Interpretation of Will Clauses in Property Dispute

Delve into the legal intricacies of interpreting conflicting clauses in a Will in a recent property dispute case. The court’s analysis focused on the precedence of absolute rights over subsequent bequests, providing significant clarity on testamentary intentions and property ownership. Stay tuned to understand the complexities of legal interpretations in estate planning and property transfers.

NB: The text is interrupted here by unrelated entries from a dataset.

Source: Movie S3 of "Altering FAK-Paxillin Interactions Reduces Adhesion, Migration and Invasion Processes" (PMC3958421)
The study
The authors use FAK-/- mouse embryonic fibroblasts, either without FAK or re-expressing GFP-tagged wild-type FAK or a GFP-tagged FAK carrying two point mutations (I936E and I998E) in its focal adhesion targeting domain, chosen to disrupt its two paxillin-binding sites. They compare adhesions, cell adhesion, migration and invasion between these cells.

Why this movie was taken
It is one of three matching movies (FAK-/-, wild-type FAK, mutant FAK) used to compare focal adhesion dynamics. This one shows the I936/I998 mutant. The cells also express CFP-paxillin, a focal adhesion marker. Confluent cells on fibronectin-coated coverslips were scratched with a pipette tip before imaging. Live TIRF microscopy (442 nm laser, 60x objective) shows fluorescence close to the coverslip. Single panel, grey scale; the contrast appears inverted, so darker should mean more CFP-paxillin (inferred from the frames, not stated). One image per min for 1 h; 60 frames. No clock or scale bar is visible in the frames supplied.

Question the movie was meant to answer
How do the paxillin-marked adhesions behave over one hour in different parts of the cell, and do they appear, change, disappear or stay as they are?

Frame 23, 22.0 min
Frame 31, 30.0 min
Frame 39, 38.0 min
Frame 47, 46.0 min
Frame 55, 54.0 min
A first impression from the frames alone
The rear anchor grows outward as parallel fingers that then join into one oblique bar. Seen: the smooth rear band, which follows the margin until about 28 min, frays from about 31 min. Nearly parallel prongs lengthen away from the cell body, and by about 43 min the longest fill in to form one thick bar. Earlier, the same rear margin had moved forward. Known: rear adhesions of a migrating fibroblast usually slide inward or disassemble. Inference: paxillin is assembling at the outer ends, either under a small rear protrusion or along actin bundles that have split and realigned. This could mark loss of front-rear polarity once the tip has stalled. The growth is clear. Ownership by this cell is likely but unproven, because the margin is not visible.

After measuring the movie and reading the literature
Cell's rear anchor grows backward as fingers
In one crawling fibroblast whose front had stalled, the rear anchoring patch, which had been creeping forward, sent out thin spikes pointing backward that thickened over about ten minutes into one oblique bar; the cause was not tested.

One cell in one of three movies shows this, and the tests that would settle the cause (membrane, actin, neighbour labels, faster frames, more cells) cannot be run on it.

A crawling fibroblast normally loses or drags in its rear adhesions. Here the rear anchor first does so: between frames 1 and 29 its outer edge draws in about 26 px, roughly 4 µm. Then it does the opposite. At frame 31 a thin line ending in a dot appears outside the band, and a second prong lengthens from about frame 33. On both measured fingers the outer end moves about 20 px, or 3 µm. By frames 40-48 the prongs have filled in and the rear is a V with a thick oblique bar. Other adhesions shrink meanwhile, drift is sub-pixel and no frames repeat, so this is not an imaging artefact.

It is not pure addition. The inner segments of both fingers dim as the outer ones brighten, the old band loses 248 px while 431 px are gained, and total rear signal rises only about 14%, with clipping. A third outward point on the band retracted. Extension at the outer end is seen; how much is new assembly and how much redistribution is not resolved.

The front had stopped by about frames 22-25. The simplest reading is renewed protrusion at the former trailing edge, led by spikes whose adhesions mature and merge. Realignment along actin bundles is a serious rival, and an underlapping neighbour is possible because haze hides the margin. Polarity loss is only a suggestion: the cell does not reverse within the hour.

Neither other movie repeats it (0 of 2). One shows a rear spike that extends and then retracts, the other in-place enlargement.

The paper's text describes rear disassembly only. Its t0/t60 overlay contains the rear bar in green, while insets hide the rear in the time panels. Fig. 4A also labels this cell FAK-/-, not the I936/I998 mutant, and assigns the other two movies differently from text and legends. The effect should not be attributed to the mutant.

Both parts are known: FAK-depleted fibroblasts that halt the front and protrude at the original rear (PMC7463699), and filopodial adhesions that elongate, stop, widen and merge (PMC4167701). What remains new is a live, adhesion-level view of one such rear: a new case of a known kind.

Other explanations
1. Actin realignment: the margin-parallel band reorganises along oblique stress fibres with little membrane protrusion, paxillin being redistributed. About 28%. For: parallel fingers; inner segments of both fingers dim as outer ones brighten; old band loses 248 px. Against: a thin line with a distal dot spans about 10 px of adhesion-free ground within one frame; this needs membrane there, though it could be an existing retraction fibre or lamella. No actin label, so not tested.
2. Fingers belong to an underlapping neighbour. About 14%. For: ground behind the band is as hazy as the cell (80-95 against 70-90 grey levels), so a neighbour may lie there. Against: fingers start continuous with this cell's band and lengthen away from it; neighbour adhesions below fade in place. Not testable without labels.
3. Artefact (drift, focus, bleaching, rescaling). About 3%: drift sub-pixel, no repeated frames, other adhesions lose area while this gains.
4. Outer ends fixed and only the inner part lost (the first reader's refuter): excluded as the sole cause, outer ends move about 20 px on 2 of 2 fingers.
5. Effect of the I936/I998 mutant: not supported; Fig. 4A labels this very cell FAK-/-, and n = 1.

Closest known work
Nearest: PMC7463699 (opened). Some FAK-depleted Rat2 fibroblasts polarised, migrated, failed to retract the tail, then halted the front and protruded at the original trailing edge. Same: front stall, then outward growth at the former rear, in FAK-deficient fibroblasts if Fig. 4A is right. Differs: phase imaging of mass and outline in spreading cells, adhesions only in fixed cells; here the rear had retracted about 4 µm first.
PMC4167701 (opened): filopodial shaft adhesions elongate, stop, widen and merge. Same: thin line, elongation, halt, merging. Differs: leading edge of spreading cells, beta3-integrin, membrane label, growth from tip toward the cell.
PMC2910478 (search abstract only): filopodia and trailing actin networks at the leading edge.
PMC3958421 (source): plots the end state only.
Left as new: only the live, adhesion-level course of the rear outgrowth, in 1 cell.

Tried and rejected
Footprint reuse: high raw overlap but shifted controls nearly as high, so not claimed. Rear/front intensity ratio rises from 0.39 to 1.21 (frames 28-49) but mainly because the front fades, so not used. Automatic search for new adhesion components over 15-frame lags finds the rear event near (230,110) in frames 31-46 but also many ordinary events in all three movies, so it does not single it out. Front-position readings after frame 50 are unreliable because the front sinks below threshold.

  • The suit property was self-acquired by M. Srinivasa Murthy
  • M. Srinivasa Murthy passed away in 2002 leaving a Will dated 07.06.1995
  • The Will bequeathed the suit property to his wife, Nirmala Murthy, giving her a life interest
  • Nirmala Murthy executed a sale deed in 2004 to the Appellants for Rs. 16,42,000
  • The sale deed was paid in cash at the time of execution
  • Nirmala Murthy passed away during the court proceedings
  • Legal disputes arose regarding the sale deed and ownership of the property
  • The High Court confirmed that both children of Nirmala Murthy were entitled to a share in the sale proceeds if a sale was made by her.
  • Under the Will dated 07.06.1995, Nirmala Murthy had absolute rights to sell the property as long as it was done voluntarily.
  • There was no evidence of fraud or coercion in the execution of the sale deed by Nirmala Murthy.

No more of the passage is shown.